Simulation results show that the proposed model significantly enhances both economic performance and risk control. Compared with the benchmark without CVaR and arbitrage design, the expected revenue increases by CNY 340.67, the CVaR improves by CNY 420.74, and the minimum scenario revenue rises by CNY 563.95. When the initial SOC is optimized to 0.1, the expected revenue is CNY 189.08 and CNY 310.66 higher than those with SOC values of 0.5 and 0.9, respectively. Under different confidence levels, raising the level from 0.8 to 0.95 leads to a CVaR increase of CNY 739.96 and a minimum revenue gain of CNY 1599.73, at the cost of CNY 681.42 in expected revenue, reflecting a clear trade-off between risk and return. In addition, increasing the number of clusters from 5 to 10 improves both CVaR and expected revenue, while further increasing to 15 results in only a slight revenue gain (CNY 145.89) but a decline in CVaR by CNY 132.49, indicating diminishing returns and potential overfitting.
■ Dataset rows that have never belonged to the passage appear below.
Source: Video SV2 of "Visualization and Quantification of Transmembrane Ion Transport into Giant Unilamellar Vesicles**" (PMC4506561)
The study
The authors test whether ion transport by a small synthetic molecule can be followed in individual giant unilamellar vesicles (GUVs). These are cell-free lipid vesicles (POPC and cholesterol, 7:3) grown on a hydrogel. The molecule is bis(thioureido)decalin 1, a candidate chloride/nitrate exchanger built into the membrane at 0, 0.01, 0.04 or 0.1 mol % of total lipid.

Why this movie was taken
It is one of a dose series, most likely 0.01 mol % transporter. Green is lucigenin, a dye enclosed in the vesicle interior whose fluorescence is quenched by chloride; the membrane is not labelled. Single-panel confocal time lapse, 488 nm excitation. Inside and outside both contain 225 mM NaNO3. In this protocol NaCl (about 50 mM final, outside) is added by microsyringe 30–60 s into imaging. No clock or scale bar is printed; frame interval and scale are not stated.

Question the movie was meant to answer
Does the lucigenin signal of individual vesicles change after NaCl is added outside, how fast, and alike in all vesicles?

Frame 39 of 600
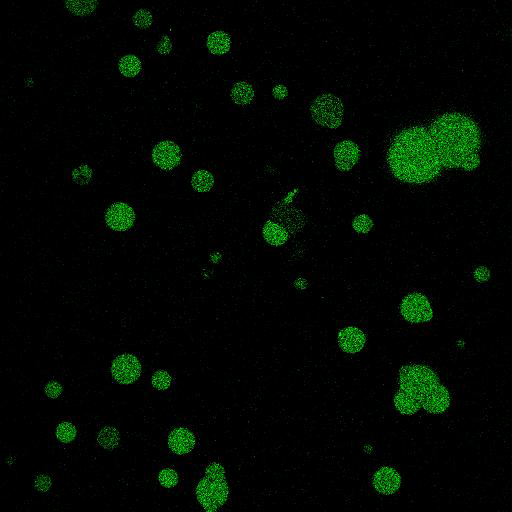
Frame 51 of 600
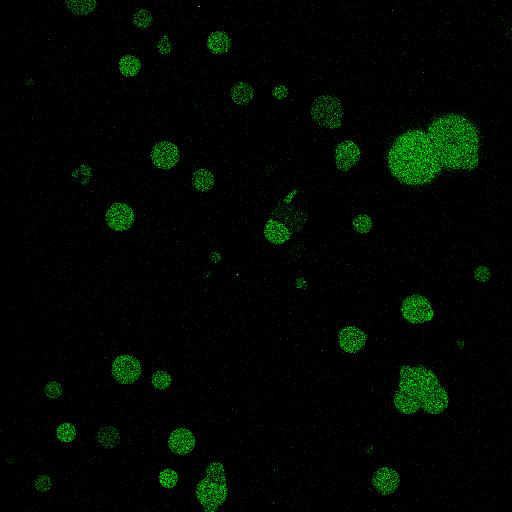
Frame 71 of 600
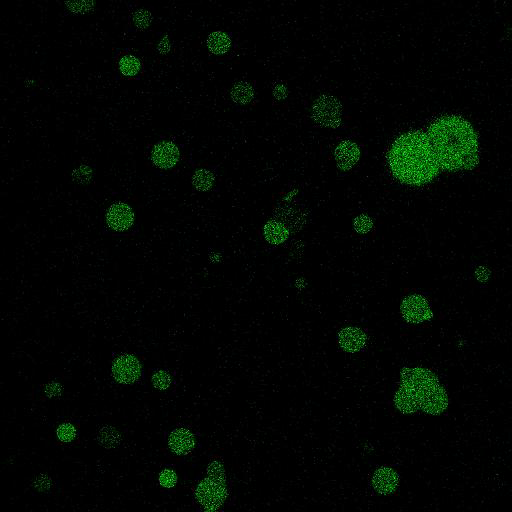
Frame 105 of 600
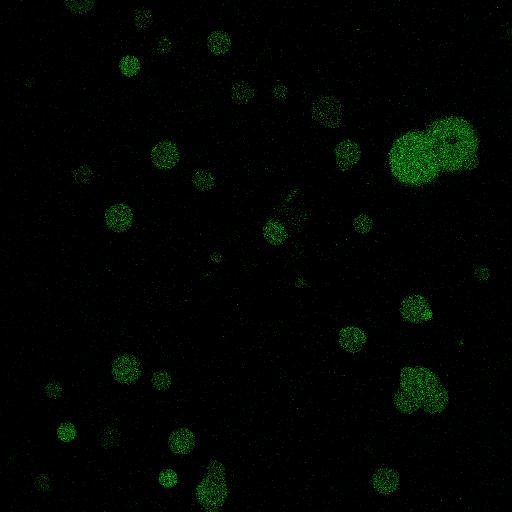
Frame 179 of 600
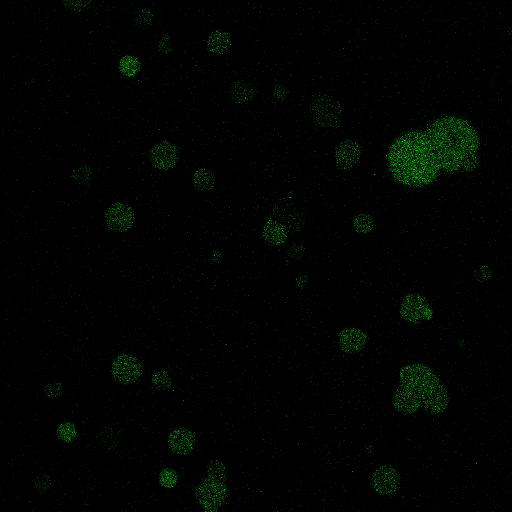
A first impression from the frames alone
Three small vesicles quench far more slowly than their size predicts. Seen: these three begin about as bright as their neighbours. At frame 105 they keep about 75–85% of their signal, against 25–55% for most others, and at the end 22–29% against about 14%. Established: exchange through a membrane should dim small vesicles first, and at this dose counting noise in transporter number should be negligible. Inference: they form a distinct slow class, most simply explained by extra bilayers, or otherwise by transporter-poor membrane from uneven mixing. One slow vesicle lies beside the fastest-dimming pale vesicle, so local salt supply cannot explain the difference. All three still shrink or stay sharp like the others, so water crosses while chloride lags.

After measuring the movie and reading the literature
Three slow vesicles: probably extra membrane layers
Three of 21 lipid vesicles measured take up chloride four to five times more slowly than their size predicts and also lose water about two to four times more slowly, which fits extra membrane layers, the explanation the authors themselves give for slow vesicles.

What could not be tested comes first. The number of membrane layers in these three vesicles is unknown, because the membrane is unlabelled. The labelled movie backs the explanation for chloride, but only partly for water.

When salt is added outside, water leaves and the vesicles shrink, while the carrier swaps outside chloride for inside nitrate and the dye dims. Small vesicles should dim first.

Three of 21 isolated round vesicles do not. They start about as bright as their neighbours, keep 77-85% of their signal at frame 105 and 23-28% at the end; the other 18 keep 16-55% and at most about 18%. After size correction they are four to five times slower than the median, with a clear gap, while the other 18 follow the size law. The observation is confirmed. Bleaching, saturation, drift and focus do not explain it.

The reader's view that water crosses normally does not hold. Final shrinkage is similar, but these three take 25-44 s against 8-14 s in the other 18. One normal vesicle has a wide interval that overlaps two of the three. Close neighbours respond promptly, and normal vesicles that are still bright give 8-12 s, so neither local salt supply nor dimming explains the difference. A membrane merely short of carrier should lose water normally, whereas stacked bilayers slow both. That step is inference. I favour extra bilayers at about 80%; unusual lipid composition is not excluded.

In the labelled movie, rim brightness tracks remaining dye (0.96, n=7), but not shrinkage time (0.32, p 0.48). The thick-rimmed vesicles A and B shrink late; the double-layered C is near normal; D and one thin-rimmed vesicle run contrary, with poor fits. A and B are also the largest. At 0.04% the single slow vesicle showed no late shrinkage, though radii there are unreliable. In SV6 the rim relation is loose. No slow vesicle occurs at 0.1% (0 of 23 objects).

The paper already reports the finding: slow vesicles, excluded from the averages, suspected to be multilamellar and tested with rhodamine lipid (Fig. 4). Supplementary Figure S7 is this movie, and its excluded vesicle 8 is one of our three. The other two are unnumbered.

What I did not find in print is the slow water loss of these vesicles. It rests on three vesicles in one movie, with mixed support elsewhere. The deciding test would be rim intensity and shrinkage speed in many labelled, round, size-matched vesicles imaged at 1 s or faster.

Overall: a real effect, most simply explained as the authors explain it.

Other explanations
Carrier-poor single bilayer (about 9%): for, chloride is slowed more than water; against, it predicts normal water loss, while the three are the slowest 3 of 21 for water.
Different lipid composition, e.g. cholesterol-rich membrane lowering both permeabilities (about 6%): not excluded without a membrane measure.
Late or weak local salt supply (about 3%): for, it would delay both; against, neighbours (42,482), (52,389), (108,437), (180,440) shrink with 8-11 s, and a supply delay of tens of seconds cannot hold chloride back for hundreds.
Size or focus error (about 1%): true radius would have to be about four times the measured one; they stay round with stable radius.
Bleaching, saturation or display (<1%): bleaching is below 7% in 20 min, no saturation, and same-frame neighbours differ.

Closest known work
PMC4506561 (source, opened, full text): same slow class, same explanation, one of the three vesicles plotted; does not analyse water loss. PMC9620405 (opened, passages only): removes multilamellar vesicles by membrane fluorescence, and separately finds two rate populations from uneven gramicidin incorporation; different ion and sensor. PMC12686261 (opened, passages only): review citing the source; no paired water and chloride slowing in those passages. PMC13636042 (not opened, search abstract only): treats multilamellarity as an artefact in water-permeability measurement. What is left as possibly new: only that the slow-chloride vesicles of this movie also shrink slowly.

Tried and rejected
Free-plateau fits: plateau and rate trade off, so I used a common plateau. Chloride onset lag: slow vesicles start at 125-148 s against 70-90 s, but the large pair also starts late (129 s), so not diagnostic. Rim against shrinkage time in SV5: not significant, with C, D and (363,425) contrary. Shrinkage in the 0.04% movie: dim radii unreliable, and the slow vesicle showed no late shrinkage. SV6: rim against residual dye loose; shrinkage not measured. The reader's claim that water crosses while chloride lags: final shrinkage is alike, the speed is not. My earlier wording that water intervals barely touch was too strong: one normal interval, [6-32], overlaps two of the three.

Although the proposed model improves the economic efficiency and robustness of the wind/storage system, it primarily focuses on day-ahead scheduling and does not fully capture the dynamic response capabilities required during real-time operation. This limitation may affect its adaptability under highly volatile conditions. Future work will aim to incorporate real-time dispatch mechanisms to enhance the responsiveness and practical applicability of the proposed approach.